BACKGROUNDA nonvolatile memory device may be a floating gate-based nonvolatile memory device. When a floating gate-based nonvolatile memory device is scaled to a size that may not exceed 60 nm, a cell-to-cell Vt distribution may become relatively large due to a cell-to-cell interference effect. This may cause an error due to a misread out that may be generated when reading out data. There may therefore be a need for a nonvolatile memory device with which the floating gate-based nonvolatile memory device may be replaced.

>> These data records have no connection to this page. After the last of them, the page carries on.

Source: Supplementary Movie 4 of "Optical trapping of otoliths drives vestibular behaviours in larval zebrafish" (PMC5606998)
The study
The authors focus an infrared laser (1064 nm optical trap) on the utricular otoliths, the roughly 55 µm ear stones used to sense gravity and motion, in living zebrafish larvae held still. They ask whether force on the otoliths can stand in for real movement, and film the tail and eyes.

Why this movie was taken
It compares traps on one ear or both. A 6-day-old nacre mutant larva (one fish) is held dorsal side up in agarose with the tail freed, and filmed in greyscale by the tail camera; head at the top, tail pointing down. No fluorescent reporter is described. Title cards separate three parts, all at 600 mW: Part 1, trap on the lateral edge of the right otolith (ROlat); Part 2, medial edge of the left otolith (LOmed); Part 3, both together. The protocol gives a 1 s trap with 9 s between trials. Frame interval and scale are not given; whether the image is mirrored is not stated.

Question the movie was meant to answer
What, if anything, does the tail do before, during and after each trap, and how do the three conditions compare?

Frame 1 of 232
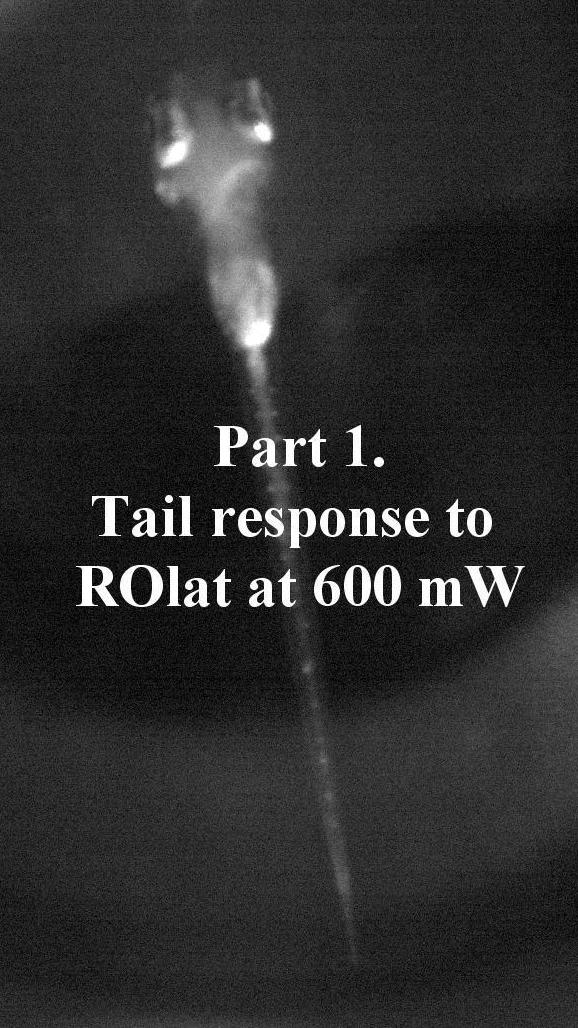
This is a vestibular reflex arc running from ear to tail in a live 6-day-old larva. In each ear the utricular otolith rests on a patch of hair cells. When the head tilts or accelerates, the dense stone lags and shears their bundles, opening mechanotransduction channels on hair cells of the matching orientation. From other work, the utricle is the main vestibular sensor at this age because the semicircular canals are still too small to work well. Its afferents drive hindbrain vestibular neurons, whose descending pathways reach spinal motor circuits and the axial muscle that bends the tail; other branches move the eyes.

The trap should apply force to the stone while the head stays still, so any reliably timed tail bend would point to the otolith signal. If each stone is drawn toward its trapped edge, ROlat and LOmed would push both toward the fish's right, so Part 3 can ask whether the brain adds the two ears together.

The larva appears to be at rest: behind the eyes and swim bladder the freed tail extends almost straight, in line with the trunk, with no bend suggesting one-sided muscle contraction. One title frame cannot show stillness or whether the trap is on, so this posture serves only as a provisional baseline.

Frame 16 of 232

One device that has been identified may be a Silicon-Oxide-Nitride-Oxide-Silicon (SONOS) device. A SONOS device may operate as a nonvolatile memory device by trapping or de-trapping an electron or a hole into a trap site present within a nitride film. Such a SONOS device may not have the cell-to-cell interference effect. Hence, although a SONOS device may be scaled to a size not exceeding 60 nm, it may not cause a problem where a cell-to-cell threshold voltage (Vt) distribution becomes relatively large due to the cell-to-cell interference effect. Therefore, a next generation nonvolatile memory, which may be a NAND flash memory device, may become important. In a SONOS device, a program operation or an erase operation may be performed by tunneling an electron or a hole. This may be disadvantageous in that characteristics of a SONOS device may react sensitively according to a thickness of a tunnel oxide film. For example, if a thickness of a tunnel oxide film increases, retention characteristics may be improved, but an erase speed may be degraded. To the contrary, if a thickness of a tunnel oxide film decreases, an erase speed may be improved, but retention characteristics may be degraded. As described above, in a SONOS device-based nonvolatile memory device, an erase speed and retention characteristics may be in a trade-off relation with each other. Accordingly, a SONOS device structure which may simultaneously improve an erase speed and retention characteristics may be important.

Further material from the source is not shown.